=== Work order ===
Go through the records and filter out every line lacking the word "authors"; copy the lines that remain.

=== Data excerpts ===
#####

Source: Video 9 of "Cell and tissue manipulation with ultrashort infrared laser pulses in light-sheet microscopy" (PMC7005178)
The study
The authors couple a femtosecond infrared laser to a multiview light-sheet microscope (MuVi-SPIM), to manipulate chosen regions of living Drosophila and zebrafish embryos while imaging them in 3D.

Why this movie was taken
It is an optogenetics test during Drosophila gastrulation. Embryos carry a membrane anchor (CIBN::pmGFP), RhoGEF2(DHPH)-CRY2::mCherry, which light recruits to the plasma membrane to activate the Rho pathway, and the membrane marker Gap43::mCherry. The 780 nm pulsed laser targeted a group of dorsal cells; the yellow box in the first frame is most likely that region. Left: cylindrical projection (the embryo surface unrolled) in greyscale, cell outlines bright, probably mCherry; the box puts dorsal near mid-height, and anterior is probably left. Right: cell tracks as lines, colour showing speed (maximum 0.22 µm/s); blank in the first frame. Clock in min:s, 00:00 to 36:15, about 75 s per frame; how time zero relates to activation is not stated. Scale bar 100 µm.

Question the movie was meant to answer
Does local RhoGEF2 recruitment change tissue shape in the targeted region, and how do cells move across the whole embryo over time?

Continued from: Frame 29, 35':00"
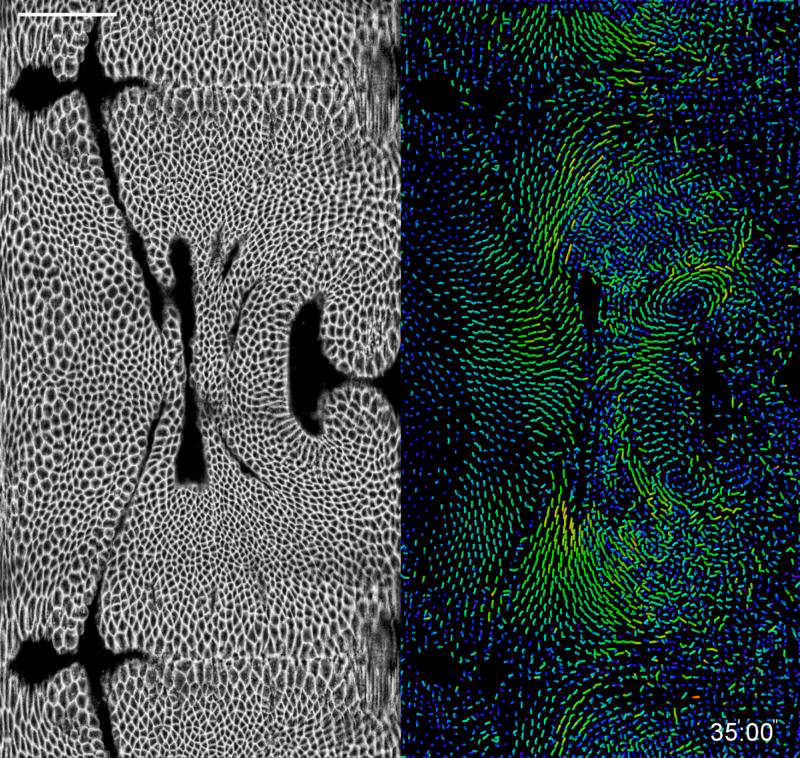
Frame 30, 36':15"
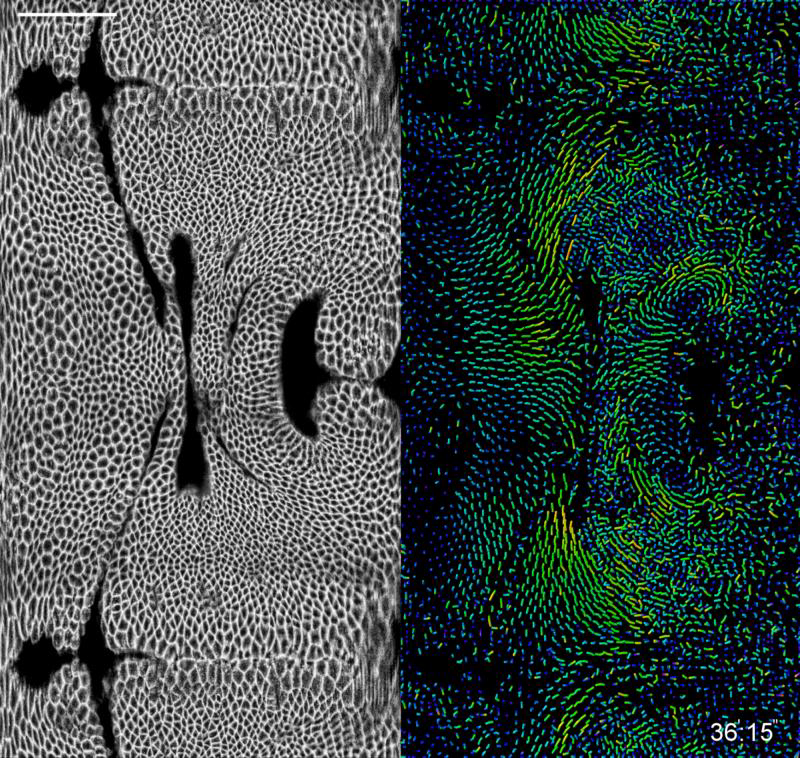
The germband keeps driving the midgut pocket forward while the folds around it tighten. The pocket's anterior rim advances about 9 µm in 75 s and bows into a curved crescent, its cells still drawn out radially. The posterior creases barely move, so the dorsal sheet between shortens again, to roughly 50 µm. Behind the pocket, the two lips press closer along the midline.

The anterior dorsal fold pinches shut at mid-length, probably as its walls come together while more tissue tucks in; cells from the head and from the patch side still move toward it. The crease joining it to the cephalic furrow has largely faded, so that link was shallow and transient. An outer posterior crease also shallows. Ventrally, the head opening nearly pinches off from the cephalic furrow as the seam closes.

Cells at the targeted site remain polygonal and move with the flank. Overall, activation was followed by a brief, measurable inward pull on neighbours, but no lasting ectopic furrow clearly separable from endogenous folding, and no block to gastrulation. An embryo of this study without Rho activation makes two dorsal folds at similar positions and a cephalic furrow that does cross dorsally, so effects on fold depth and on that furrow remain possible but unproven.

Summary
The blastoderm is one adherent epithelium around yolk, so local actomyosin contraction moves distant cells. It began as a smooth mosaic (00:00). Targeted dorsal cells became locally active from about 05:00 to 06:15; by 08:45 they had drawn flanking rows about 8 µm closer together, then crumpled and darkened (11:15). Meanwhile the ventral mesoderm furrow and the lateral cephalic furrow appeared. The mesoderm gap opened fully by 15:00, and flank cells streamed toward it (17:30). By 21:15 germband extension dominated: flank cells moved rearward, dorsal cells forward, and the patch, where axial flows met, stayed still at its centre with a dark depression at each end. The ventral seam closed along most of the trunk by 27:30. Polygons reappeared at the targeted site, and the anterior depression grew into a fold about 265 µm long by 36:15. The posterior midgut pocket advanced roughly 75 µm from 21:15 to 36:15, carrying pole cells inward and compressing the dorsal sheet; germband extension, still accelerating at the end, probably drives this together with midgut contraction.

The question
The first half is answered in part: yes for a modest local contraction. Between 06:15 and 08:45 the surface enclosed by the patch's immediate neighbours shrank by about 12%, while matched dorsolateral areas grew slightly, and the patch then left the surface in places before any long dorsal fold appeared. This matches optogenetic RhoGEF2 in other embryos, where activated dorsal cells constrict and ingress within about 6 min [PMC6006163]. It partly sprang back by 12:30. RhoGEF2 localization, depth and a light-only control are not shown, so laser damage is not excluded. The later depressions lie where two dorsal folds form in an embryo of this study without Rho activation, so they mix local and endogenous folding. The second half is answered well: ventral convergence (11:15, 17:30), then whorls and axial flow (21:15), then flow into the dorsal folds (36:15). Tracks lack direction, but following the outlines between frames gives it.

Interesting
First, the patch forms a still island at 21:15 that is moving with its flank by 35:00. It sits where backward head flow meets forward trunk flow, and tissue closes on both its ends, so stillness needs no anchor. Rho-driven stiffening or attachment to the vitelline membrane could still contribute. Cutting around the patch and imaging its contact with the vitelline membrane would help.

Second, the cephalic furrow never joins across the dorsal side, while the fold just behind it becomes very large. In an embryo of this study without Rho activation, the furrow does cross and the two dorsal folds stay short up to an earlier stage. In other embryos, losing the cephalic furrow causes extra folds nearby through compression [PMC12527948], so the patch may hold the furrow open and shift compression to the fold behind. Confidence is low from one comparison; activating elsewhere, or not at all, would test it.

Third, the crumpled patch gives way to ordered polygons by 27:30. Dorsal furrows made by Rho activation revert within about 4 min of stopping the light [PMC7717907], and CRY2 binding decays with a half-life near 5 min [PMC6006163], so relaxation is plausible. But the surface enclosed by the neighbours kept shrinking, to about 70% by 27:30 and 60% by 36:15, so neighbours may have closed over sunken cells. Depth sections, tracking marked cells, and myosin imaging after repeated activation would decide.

#####

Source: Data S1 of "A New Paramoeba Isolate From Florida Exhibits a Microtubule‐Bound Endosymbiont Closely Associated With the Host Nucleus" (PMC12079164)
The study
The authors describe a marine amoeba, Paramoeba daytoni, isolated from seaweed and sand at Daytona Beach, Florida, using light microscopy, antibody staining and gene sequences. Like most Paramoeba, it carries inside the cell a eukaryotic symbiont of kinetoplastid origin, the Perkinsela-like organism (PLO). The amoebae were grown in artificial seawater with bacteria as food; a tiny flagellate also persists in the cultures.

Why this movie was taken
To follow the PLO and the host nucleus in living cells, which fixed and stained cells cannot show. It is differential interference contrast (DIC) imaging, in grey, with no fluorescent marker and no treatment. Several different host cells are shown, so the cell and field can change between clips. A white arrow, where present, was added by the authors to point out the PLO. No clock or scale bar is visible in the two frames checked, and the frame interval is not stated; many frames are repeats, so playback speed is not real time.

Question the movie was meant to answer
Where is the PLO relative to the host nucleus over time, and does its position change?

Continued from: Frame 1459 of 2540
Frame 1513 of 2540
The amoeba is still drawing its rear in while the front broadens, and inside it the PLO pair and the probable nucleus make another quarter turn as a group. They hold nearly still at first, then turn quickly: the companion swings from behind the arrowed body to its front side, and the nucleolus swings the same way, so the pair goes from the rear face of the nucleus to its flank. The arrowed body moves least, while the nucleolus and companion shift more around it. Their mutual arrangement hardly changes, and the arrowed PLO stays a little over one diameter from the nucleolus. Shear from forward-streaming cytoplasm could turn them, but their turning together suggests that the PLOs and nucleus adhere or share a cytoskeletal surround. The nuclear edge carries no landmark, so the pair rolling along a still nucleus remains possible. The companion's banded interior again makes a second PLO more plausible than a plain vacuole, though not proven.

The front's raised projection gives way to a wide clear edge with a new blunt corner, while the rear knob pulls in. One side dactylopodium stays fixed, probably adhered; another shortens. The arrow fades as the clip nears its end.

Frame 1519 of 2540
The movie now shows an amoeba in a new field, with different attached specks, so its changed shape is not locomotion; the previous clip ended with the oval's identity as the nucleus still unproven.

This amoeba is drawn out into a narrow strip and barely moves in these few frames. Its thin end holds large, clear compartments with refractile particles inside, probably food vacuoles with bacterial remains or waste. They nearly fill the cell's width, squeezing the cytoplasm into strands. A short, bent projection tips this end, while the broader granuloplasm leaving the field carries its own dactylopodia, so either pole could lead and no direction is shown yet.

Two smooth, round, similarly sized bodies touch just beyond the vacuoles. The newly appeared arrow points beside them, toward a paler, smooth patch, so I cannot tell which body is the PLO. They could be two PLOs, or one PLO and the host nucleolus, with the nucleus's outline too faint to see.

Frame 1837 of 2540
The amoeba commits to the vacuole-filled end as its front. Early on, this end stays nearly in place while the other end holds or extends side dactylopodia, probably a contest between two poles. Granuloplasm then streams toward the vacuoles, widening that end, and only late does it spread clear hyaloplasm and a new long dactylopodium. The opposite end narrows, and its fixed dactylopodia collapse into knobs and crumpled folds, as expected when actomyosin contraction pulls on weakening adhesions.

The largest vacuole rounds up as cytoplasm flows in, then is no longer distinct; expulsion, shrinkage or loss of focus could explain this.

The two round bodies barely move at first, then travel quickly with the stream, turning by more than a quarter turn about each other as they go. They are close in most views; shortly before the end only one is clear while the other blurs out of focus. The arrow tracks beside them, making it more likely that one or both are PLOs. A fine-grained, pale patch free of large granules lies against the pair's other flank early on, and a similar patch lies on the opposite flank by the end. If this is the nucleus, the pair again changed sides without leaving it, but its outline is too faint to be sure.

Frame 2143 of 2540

#####

=== Exercise answer ===
The authors couple a femtosecond infrared laser to a multiview light-sheet microscope (MuVi-SPIM), to manipulate chosen regions of living Drosophila and zebrafish embryos while imaging them in 3D.
The authors describe a marine amoeba, Paramoeba daytoni, isolated from seaweed and sand at Daytona Beach, Florida, using light microscopy, antibody staining and gene sequences. Like most Paramoeba, it carries inside the cell a eukaryotic symbiont of kinetoplastid origin, the Perkinsela-like organism (PLO). The amoebae were grown in artificial seawater with bacteria as food; a tiny flagellate also persists in the cultures.
To follow the PLO and the host nucleus in living cells, which fixed and stained cells cannot show. It is differential interference contrast (DIC) imaging, in grey, with no fluorescent marker and no treatment. Several different host cells are shown, so the cell and field can change between clips. A white arrow, where present, was added by the authors to point out the PLO. No clock or scale bar is visible in the two frames checked, and the frame interval is not stated; many frames are repeats, so playback speed is not real time.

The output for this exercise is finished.